Les militaires arrivés au pouvoir par la force en 2020 cherchent à obtenir une part plus importante des revenus générés par les activités extractives, y compris celles du complexe souterrain et à ciel ouvert de Loulo-Gounkoto.
Invoquant le "non paiement d'impôts", les services fiscaux maliens ont fermé les bureaux du groupe minier à Bamako en avril dernier.
Selon Barrick, 85 millions de dollars ont déjà été versés à l'Etat malien en octobre "dans le cadre des négociations".
Le 8 mai, le gouvernement malien avait introduit devant le tribunal du commerce de Bamako une requête en vue d'imposer une administration provisoire sur le site de Loulo-Gounkoto.
"Depuis 2024, l'Etat est dans un bras de fer avec les majors qui produisent l'or au Mali. Barrick, comme les autres, sont accusés d'avoir ouvert des comptes offshores, ce que la législation permet", avait expliqué à l'AFP une source proche de Barrick.

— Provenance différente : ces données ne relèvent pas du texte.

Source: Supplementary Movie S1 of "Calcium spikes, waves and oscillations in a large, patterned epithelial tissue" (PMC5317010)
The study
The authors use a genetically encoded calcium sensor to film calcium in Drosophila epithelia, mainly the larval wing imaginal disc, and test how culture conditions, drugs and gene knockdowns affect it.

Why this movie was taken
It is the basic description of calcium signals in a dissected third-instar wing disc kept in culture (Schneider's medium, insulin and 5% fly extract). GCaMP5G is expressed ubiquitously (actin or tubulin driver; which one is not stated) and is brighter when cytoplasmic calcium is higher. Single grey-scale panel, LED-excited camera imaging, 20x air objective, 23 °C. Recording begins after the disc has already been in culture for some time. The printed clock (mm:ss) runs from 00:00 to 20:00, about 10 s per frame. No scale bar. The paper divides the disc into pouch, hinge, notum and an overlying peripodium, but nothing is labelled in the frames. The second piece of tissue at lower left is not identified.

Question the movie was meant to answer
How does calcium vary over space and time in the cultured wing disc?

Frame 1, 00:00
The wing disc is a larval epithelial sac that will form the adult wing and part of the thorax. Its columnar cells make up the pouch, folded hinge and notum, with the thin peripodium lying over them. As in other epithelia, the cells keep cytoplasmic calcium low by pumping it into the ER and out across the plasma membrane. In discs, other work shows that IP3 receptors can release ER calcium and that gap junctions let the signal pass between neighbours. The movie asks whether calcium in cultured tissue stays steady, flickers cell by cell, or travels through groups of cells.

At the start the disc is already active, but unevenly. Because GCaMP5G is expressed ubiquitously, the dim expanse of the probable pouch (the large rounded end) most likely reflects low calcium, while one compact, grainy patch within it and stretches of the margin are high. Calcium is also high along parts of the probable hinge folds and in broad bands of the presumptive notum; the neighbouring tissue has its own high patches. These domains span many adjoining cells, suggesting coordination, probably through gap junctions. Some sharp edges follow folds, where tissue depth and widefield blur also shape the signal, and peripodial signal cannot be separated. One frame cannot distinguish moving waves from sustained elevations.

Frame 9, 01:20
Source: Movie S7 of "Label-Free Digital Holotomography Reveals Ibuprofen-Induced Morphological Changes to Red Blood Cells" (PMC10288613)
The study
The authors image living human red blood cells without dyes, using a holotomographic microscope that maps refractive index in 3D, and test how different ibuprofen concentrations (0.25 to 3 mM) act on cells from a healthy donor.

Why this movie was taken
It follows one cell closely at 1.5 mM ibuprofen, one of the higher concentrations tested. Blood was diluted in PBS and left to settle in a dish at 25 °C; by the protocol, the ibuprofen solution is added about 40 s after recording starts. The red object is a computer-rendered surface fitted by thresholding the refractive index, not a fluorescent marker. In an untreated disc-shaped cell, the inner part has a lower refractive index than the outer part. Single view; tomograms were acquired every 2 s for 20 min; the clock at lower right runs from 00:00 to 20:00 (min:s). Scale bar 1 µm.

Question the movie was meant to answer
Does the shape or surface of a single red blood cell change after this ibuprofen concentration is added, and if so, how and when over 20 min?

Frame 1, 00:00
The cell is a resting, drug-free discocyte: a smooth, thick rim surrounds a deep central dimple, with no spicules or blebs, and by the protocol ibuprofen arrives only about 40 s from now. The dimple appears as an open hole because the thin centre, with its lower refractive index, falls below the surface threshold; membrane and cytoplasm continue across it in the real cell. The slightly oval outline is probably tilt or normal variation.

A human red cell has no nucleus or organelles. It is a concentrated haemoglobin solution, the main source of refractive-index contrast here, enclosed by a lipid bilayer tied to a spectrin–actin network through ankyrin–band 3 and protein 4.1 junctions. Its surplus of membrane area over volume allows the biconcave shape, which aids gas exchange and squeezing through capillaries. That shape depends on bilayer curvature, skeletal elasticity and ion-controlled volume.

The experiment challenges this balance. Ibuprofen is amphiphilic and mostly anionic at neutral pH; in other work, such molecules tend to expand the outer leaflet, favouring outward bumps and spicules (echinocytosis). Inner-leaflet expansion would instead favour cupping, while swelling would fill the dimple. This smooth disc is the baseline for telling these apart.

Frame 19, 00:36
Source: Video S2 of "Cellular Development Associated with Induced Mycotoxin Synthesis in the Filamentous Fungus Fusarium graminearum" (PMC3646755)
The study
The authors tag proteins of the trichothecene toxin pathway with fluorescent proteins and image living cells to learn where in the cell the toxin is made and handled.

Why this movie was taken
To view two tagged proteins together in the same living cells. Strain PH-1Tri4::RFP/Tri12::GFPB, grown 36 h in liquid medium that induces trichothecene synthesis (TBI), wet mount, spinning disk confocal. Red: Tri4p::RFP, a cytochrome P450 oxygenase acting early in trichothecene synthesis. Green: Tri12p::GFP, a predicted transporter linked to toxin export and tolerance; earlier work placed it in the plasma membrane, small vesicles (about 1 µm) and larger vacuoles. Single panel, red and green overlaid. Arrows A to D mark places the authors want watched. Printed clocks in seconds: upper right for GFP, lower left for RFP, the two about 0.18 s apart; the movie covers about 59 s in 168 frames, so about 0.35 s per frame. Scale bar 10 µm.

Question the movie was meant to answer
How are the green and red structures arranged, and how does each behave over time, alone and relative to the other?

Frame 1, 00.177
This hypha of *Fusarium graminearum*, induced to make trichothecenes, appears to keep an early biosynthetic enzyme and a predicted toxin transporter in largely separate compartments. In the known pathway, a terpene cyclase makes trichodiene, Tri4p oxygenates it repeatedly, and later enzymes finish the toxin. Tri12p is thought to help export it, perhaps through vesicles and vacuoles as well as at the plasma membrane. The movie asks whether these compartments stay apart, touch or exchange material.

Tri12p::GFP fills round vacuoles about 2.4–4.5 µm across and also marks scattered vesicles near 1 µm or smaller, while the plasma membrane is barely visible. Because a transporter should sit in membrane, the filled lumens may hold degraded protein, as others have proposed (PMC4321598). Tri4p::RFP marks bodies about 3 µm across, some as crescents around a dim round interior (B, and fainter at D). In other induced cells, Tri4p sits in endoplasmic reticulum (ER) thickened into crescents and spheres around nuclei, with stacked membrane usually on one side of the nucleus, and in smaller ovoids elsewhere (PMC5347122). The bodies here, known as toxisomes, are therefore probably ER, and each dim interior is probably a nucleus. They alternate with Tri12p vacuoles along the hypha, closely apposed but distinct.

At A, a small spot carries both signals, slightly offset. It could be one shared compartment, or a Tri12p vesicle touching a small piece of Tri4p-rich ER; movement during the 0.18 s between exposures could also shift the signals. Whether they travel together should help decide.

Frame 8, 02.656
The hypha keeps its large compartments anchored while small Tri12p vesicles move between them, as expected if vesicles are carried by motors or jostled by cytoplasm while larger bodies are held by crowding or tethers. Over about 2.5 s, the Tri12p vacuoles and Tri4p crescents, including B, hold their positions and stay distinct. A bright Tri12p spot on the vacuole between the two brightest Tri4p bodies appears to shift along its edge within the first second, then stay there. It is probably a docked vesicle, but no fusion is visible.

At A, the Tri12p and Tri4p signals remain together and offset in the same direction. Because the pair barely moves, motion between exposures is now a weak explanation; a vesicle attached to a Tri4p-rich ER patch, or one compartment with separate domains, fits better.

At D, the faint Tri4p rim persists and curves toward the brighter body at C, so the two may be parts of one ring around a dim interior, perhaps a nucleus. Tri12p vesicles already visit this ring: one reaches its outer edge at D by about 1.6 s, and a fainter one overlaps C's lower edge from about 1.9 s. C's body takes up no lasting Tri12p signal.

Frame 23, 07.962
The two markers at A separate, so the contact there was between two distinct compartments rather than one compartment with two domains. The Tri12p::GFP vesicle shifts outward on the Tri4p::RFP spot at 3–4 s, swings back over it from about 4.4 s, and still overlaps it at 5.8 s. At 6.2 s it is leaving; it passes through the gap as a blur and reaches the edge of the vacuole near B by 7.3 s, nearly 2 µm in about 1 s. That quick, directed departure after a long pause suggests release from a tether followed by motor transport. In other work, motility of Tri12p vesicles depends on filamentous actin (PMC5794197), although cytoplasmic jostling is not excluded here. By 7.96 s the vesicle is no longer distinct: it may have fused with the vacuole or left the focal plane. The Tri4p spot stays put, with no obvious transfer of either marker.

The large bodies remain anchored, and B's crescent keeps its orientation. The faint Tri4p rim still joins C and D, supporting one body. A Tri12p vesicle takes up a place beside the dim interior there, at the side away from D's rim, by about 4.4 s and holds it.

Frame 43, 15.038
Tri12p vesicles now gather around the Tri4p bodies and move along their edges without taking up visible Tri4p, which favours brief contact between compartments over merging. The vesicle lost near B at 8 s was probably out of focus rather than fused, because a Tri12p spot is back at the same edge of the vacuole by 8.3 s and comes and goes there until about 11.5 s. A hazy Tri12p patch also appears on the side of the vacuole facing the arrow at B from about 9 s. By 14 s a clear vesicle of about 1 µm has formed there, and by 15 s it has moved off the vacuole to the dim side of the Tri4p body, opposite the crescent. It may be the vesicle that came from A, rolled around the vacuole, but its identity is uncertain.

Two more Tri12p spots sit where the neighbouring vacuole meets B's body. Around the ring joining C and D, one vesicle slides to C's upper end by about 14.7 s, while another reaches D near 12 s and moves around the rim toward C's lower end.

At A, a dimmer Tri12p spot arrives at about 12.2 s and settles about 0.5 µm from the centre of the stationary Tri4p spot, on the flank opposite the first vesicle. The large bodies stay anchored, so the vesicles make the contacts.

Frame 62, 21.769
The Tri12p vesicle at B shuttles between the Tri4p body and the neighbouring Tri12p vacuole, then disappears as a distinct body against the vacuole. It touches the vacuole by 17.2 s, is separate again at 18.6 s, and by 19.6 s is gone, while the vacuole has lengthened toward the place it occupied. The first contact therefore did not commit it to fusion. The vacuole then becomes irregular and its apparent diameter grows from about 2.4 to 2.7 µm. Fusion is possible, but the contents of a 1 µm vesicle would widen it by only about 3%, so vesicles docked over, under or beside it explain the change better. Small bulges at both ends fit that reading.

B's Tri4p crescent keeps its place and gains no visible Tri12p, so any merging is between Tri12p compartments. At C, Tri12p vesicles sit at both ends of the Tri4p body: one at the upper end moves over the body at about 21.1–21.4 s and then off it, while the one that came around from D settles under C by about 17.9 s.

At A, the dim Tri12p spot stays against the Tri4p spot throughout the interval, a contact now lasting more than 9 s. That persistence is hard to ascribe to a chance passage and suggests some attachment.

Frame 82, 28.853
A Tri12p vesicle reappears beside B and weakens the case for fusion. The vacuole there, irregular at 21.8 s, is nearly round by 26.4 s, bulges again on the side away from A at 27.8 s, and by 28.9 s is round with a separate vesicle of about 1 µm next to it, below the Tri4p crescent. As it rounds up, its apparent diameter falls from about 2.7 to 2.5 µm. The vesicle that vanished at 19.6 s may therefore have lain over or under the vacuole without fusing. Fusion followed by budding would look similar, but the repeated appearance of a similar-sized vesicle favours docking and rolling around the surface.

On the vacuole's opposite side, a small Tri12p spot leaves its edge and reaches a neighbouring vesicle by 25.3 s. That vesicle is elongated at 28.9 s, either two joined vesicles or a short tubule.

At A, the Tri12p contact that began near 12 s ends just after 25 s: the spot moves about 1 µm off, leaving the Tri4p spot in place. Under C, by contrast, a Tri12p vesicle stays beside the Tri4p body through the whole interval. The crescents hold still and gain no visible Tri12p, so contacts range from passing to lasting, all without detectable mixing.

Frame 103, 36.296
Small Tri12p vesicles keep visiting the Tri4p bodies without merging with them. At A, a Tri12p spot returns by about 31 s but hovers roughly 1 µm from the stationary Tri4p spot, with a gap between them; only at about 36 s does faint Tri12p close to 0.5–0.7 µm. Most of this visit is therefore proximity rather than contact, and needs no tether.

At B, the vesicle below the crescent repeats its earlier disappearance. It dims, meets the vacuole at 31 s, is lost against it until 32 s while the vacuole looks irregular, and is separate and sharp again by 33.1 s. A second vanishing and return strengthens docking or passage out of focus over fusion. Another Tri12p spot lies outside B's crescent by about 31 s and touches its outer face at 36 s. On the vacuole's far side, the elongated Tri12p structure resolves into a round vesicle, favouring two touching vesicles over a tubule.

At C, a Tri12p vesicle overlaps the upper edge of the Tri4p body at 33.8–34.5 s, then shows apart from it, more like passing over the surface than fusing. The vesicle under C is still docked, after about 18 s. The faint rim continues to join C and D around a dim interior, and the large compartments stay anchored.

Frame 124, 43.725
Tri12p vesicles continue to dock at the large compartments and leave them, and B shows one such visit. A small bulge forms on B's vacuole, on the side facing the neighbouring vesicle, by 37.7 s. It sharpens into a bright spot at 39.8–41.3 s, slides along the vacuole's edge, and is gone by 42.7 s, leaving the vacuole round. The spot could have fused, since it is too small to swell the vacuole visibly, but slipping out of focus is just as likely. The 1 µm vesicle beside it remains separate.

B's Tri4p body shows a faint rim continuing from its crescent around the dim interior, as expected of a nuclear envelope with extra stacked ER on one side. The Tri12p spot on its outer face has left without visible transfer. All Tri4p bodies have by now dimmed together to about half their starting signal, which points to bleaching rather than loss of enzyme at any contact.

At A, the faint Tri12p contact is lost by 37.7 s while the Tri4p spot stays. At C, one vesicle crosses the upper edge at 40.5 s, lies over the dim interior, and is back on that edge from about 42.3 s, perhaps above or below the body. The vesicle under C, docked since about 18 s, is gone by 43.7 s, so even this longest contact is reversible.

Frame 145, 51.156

L'or contribue à un quart du budget national de ce pays d'Afrique de l'Ouest.
Le Mali, l'un des pays les plus pauvres au monde, est dirigé par des militaires depuis deux coups d'Etat en 2020 et 2021.
La junte a fait de la lutte contre la corruption et de la restauration de la souveraineté nationale sur les ressources naturelles ses mantras. Ils accordent une attention toute particulière aux revenus juteux de l'industrie minière.